Exercise instructions: Each record below should be written out again exactly as given.

Material provided:
+ + +

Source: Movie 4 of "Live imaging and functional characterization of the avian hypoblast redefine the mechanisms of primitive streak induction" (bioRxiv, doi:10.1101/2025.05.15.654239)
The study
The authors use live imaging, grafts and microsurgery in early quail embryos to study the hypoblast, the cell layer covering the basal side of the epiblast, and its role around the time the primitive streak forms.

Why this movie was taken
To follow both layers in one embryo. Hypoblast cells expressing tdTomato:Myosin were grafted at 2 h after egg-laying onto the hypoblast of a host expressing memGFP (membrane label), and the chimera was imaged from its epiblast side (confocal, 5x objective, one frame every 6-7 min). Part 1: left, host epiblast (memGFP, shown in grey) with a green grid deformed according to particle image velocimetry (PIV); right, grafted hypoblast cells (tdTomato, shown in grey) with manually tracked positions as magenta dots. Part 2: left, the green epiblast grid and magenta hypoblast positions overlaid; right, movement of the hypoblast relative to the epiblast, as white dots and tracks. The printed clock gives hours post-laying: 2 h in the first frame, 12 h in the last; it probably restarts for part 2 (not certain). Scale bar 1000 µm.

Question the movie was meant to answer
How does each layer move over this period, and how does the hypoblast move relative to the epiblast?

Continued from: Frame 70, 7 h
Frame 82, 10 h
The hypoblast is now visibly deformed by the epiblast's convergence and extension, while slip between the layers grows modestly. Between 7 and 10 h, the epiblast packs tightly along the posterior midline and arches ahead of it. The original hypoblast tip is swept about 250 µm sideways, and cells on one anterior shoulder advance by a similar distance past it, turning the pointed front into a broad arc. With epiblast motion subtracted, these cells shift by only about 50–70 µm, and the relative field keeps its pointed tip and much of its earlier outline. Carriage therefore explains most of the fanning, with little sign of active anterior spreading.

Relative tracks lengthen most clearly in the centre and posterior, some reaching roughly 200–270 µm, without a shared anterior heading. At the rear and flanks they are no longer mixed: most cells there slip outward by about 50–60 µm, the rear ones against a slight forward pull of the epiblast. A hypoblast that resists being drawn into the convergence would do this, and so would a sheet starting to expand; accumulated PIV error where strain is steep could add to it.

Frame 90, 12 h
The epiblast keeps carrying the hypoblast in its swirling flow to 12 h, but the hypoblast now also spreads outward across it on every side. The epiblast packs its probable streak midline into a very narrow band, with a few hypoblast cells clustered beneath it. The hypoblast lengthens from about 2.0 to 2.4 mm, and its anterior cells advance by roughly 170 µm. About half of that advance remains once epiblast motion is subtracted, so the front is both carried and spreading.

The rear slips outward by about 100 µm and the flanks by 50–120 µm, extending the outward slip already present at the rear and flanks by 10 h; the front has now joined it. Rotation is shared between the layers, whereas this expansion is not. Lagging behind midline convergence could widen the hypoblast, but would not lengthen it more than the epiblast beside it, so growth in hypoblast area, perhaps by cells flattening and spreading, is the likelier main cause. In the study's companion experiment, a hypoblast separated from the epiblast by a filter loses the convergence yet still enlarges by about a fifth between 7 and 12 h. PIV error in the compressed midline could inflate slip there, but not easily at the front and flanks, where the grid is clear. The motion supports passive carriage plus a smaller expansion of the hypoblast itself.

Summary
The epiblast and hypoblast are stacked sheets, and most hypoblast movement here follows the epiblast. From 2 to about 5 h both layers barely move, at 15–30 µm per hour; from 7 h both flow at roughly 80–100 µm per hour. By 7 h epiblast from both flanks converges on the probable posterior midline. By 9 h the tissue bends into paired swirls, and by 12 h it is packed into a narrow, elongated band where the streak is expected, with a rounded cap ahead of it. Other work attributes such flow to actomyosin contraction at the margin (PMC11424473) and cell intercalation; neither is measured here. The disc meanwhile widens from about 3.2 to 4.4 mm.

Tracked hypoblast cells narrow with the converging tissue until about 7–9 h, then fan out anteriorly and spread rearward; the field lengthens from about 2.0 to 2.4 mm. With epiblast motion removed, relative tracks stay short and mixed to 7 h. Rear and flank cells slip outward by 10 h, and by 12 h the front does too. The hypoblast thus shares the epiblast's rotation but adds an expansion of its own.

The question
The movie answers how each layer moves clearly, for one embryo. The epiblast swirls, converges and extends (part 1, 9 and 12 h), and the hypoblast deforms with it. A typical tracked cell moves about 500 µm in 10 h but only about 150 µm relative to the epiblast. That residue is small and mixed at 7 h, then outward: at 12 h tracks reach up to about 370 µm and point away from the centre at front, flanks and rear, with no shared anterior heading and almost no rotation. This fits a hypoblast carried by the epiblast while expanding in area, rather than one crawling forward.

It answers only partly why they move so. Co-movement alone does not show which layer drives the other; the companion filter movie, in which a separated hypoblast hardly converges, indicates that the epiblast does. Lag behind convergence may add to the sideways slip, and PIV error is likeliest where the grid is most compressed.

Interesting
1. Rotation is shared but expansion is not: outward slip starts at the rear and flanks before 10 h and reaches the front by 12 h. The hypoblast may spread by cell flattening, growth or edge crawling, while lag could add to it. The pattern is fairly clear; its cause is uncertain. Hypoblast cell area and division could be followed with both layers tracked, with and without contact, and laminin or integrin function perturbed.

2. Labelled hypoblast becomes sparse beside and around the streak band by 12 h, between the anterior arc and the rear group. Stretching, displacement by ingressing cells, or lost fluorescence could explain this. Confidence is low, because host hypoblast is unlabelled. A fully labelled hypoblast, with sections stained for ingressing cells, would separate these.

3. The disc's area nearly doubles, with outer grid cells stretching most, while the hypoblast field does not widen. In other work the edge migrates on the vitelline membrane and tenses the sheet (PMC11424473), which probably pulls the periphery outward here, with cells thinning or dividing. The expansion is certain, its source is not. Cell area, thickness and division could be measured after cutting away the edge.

+ + +

Solved exercise:
Source: Movie 4 of "Live imaging and functional characterization of the avian hypoblast redefine the mechanisms of primitive streak induction" (bioRxiv, doi:10.1101/2025.05.15.654239)
The study
The authors use live imaging, grafts and microsurgery in early quail embryos to study the hypoblast, the cell layer covering the basal side of the epiblast, and its role around the time the primitive streak forms.

Why this movie was taken
To follow both layers in one embryo. Hypoblast cells expressing tdTomato:Myosin were grafted at 2 h after egg-laying onto the hypoblast of a host expressing memGFP (membrane label), and the chimera was imaged from its epiblast side (confocal, 5x objective, one frame every 6-7 min). Part 1: left, host epiblast (memGFP, shown in grey) with a green grid deformed according to particle image velocimetry (PIV); right, grafted hypoblast cells (tdTomato, shown in grey) with manually tracked positions as magenta dots. Part 2: left, the green epiblast grid and magenta hypoblast positions overlaid; right, movement of the hypoblast relative to the epiblast, as white dots and tracks. The printed clock gives hours post-laying: 2 h in the first frame, 12 h in the last; it probably restarts for part 2 (not certain). Scale bar 1000 µm.

Question the movie was meant to answer
How does each layer move over this period, and how does the hypoblast move relative to the epiblast?

Continued from: Frame 70, 7 h
Frame 82, 10 h
The hypoblast is now visibly deformed by the epiblast's convergence and extension, while slip between the layers grows modestly. Between 7 and 10 h, the epiblast packs tightly along the posterior midline and arches ahead of it. The original hypoblast tip is swept about 250 µm sideways, and cells on one anterior shoulder advance by a similar distance past it, turning the pointed front into a broad arc. With epiblast motion subtracted, these cells shift by only about 50–70 µm, and the relative field keeps its pointed tip and much of its earlier outline. Carriage therefore explains most of the fanning, with little sign of active anterior spreading.

Relative tracks lengthen most clearly in the centre and posterior, some reaching roughly 200–270 µm, without a shared anterior heading. At the rear and flanks they are no longer mixed: most cells there slip outward by about 50–60 µm, the rear ones against a slight forward pull of the epiblast. A hypoblast that resists being drawn into the convergence would do this, and so would a sheet starting to expand; accumulated PIV error where strain is steep could add to it.

Frame 90, 12 h
The epiblast keeps carrying the hypoblast in its swirling flow to 12 h, but the hypoblast now also spreads outward across it on every side. The epiblast packs its probable streak midline into a very narrow band, with a few hypoblast cells clustered beneath it. The hypoblast lengthens from about 2.0 to 2.4 mm, and its anterior cells advance by roughly 170 µm. About half of that advance remains once epiblast motion is subtracted, so the front is both carried and spreading.

The rear slips outward by about 100 µm and the flanks by 50–120 µm, extending the outward slip already present at the rear and flanks by 10 h; the front has now joined it. Rotation is shared between the layers, whereas this expansion is not. Lagging behind midline convergence could widen the hypoblast, but would not lengthen it more than the epiblast beside it, so growth in hypoblast area, perhaps by cells flattening and spreading, is the likelier main cause. In the study's companion experiment, a hypoblast separated from the epiblast by a filter loses the convergence yet still enlarges by about a fifth between 7 and 12 h. PIV error in the compressed midline could inflate slip there, but not easily at the front and flanks, where the grid is clear. The motion supports passive carriage plus a smaller expansion of the hypoblast itself.

Summary
The epiblast and hypoblast are stacked sheets, and most hypoblast movement here follows the epiblast. From 2 to about 5 h both layers barely move, at 15–30 µm per hour; from 7 h both flow at roughly 80–100 µm per hour. By 7 h epiblast from both flanks converges on the probable posterior midline. By 9 h the tissue bends into paired swirls, and by 12 h it is packed into a narrow, elongated band where the streak is expected, with a rounded cap ahead of it. Other work attributes such flow to actomyosin contraction at the margin (PMC11424473) and cell intercalation; neither is measured here. The disc meanwhile widens from about 3.2 to 4.4 mm.

Tracked hypoblast cells narrow with the converging tissue until about 7–9 h, then fan out anteriorly and spread rearward; the field lengthens from about 2.0 to 2.4 mm. With epiblast motion removed, relative tracks stay short and mixed to 7 h. Rear and flank cells slip outward by 10 h, and by 12 h the front does too. The hypoblast thus shares the epiblast's rotation but adds an expansion of its own.

The question
The movie answers how each layer moves clearly, for one embryo. The epiblast swirls, converges and extends (part 1, 9 and 12 h), and the hypoblast deforms with it. A typical tracked cell moves about 500 µm in 10 h but only about 150 µm relative to the epiblast. That residue is small and mixed at 7 h, then outward: at 12 h tracks reach up to about 370 µm and point away from the centre at front, flanks and rear, with no shared anterior heading and almost no rotation. This fits a hypoblast carried by the epiblast while expanding in area, rather than one crawling forward.

It answers only partly why they move so. Co-movement alone does not show which layer drives the other; the companion filter movie, in which a separated hypoblast hardly converges, indicates that the epiblast does. Lag behind convergence may add to the sideways slip, and PIV error is likeliest where the grid is most compressed.

Interesting
1. Rotation is shared but expansion is not: outward slip starts at the rear and flanks before 10 h and reaches the front by 12 h. The hypoblast may spread by cell flattening, growth or edge crawling, while lag could add to it. The pattern is fairly clear; its cause is uncertain. Hypoblast cell area and division could be followed with both layers tracked, with and without contact, and laminin or integrin function perturbed.

2. Labelled hypoblast becomes sparse beside and around the streak band by 12 h, between the anterior arc and the rear group. Stretching, displacement by ingressing cells, or lost fluorescence could explain this. Confidence is low, because host hypoblast is unlabelled. A fully labelled hypoblast, with sections stained for ingressing cells, would separate these.

3. The disc's area nearly doubles, with outer grid cells stretching most, while the hypoblast field does not widen. In other work the edge migrates on the vitelline membrane and tenses the sheet (PMC11424473), which probably pulls the periphery outward here, with cells thinning or dividing. The expansion is certain, its source is not. Cell area, thickness and division could be measured after cutting away the edge.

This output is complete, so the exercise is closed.